##### Exercise input
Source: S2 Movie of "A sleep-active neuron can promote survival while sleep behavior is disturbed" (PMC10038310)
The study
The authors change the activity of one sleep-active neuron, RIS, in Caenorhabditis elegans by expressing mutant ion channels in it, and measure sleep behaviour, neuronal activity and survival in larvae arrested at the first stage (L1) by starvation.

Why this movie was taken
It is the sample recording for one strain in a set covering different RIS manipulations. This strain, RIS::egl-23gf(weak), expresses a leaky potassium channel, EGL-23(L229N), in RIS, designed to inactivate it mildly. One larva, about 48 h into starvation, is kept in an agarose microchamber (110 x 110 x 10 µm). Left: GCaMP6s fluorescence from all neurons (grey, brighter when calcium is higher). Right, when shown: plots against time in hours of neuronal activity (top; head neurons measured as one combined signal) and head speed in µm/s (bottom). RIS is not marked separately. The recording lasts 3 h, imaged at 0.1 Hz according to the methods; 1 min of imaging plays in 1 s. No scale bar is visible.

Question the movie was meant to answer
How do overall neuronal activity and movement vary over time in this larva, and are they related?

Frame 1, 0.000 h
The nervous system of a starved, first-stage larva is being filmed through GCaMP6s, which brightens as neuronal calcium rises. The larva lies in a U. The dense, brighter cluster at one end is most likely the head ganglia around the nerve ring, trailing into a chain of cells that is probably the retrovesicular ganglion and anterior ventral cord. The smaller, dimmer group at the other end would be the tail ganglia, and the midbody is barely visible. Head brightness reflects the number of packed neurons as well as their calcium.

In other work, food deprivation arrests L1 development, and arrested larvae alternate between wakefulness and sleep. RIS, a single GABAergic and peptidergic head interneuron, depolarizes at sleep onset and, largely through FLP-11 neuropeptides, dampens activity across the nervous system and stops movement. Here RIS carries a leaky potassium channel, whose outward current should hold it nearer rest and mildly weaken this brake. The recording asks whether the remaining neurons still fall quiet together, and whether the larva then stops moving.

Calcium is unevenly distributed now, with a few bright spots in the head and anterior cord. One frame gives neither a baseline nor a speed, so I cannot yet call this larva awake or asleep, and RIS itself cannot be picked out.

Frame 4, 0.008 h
##########
##### Exercise input
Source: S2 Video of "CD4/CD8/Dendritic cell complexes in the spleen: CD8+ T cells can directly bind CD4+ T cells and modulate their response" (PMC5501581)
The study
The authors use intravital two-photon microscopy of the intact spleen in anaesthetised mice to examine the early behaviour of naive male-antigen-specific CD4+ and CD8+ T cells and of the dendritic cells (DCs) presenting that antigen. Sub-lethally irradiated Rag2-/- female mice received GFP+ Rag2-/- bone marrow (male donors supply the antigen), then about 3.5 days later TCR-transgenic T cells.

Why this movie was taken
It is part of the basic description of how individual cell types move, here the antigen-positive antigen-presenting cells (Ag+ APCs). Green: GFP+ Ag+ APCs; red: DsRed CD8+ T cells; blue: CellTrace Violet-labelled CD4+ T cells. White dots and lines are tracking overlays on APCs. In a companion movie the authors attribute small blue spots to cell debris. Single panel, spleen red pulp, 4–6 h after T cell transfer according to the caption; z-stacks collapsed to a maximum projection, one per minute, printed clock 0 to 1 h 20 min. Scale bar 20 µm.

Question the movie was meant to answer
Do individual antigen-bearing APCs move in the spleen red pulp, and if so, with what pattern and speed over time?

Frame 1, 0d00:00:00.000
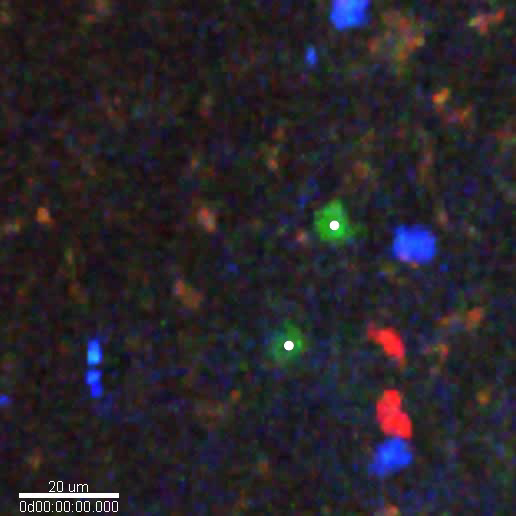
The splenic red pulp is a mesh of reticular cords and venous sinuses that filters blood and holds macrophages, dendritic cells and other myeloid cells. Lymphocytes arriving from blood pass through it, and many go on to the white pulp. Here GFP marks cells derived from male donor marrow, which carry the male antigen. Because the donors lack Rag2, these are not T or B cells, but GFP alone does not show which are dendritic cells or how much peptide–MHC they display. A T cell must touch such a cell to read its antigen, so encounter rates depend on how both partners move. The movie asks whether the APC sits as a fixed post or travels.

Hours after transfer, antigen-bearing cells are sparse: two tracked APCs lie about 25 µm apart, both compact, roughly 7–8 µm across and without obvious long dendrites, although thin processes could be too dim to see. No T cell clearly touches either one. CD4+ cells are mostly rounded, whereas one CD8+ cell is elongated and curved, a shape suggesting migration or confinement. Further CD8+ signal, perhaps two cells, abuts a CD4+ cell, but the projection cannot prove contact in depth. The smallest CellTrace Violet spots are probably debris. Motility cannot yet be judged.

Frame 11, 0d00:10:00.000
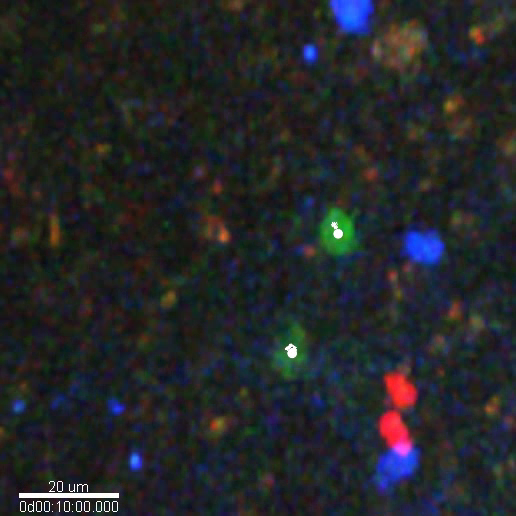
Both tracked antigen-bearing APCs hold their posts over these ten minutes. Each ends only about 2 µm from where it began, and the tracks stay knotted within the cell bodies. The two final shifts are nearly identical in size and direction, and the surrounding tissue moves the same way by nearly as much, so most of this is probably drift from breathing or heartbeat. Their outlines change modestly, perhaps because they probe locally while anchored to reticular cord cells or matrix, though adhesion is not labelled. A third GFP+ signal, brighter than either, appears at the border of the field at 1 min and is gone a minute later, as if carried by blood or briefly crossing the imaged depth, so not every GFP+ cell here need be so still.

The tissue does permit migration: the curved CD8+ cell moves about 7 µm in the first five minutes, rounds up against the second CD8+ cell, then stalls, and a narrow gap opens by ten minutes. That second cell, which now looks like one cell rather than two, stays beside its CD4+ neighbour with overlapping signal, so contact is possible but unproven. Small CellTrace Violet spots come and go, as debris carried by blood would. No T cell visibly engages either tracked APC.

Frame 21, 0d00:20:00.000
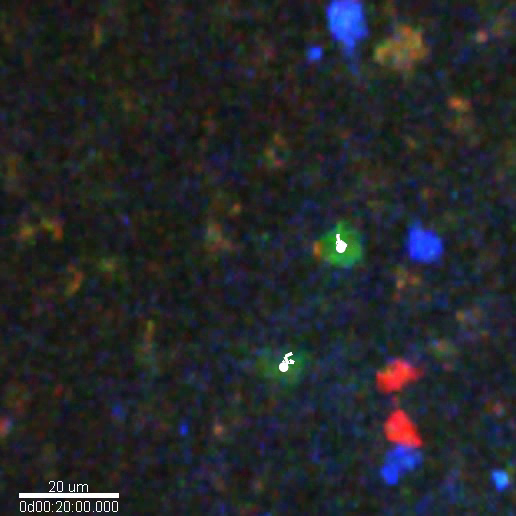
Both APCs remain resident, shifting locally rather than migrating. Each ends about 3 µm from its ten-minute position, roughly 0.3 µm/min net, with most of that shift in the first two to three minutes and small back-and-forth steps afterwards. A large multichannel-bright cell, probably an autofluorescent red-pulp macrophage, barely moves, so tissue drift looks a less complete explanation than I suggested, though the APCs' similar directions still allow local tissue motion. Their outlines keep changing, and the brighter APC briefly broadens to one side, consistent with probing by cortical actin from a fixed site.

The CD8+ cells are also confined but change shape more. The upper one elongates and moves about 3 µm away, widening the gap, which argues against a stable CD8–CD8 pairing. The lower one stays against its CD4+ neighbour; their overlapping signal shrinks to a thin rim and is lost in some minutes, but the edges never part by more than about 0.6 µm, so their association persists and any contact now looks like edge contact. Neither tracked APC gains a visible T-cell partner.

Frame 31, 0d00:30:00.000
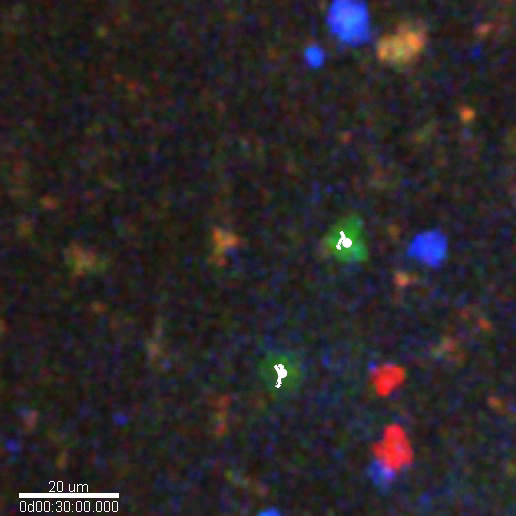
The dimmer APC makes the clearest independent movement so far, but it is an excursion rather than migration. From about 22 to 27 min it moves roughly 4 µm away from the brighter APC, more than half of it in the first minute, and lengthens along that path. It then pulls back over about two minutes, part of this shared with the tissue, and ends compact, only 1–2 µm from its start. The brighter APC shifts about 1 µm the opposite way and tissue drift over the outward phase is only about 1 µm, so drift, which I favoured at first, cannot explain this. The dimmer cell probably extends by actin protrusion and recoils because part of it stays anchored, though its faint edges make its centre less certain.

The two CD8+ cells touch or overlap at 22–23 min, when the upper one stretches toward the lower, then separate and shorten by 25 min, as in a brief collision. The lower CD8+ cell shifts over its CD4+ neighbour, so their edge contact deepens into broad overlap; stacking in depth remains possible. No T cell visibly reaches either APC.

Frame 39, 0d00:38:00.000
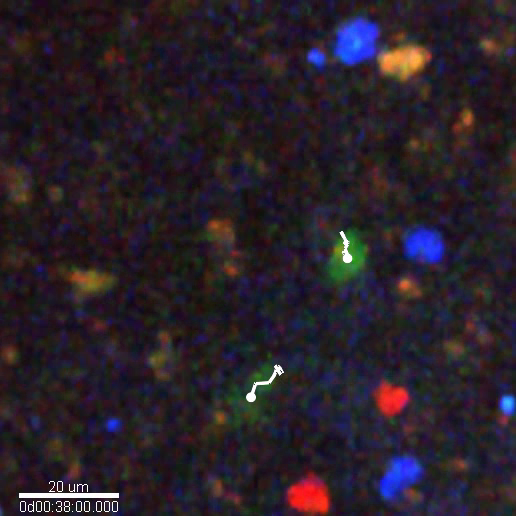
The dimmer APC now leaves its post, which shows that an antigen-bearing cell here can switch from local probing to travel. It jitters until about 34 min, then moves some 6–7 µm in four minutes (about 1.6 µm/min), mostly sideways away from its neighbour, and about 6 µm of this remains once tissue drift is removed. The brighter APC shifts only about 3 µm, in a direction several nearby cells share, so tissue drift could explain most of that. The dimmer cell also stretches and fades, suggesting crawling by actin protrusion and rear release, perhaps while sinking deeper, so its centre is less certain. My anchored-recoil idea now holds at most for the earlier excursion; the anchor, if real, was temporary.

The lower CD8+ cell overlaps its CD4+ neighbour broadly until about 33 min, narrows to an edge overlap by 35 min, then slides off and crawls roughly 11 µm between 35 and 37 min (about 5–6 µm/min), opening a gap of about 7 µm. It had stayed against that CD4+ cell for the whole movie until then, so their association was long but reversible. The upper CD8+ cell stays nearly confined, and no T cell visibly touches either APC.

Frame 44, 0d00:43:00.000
##########
- Activity:
Scan the entries above for the string "Source", and copy every line where it turns up.

- Reply:
Source: S2 Movie of "A sleep-active neuron can promote survival while sleep behavior is disturbed" (PMC10038310)
Source: S2 Video of "CD4/CD8/Dendritic cell complexes in the spleen: CD8+ T cells can directly bind CD4+ T cells and modulate their response" (PMC5501581)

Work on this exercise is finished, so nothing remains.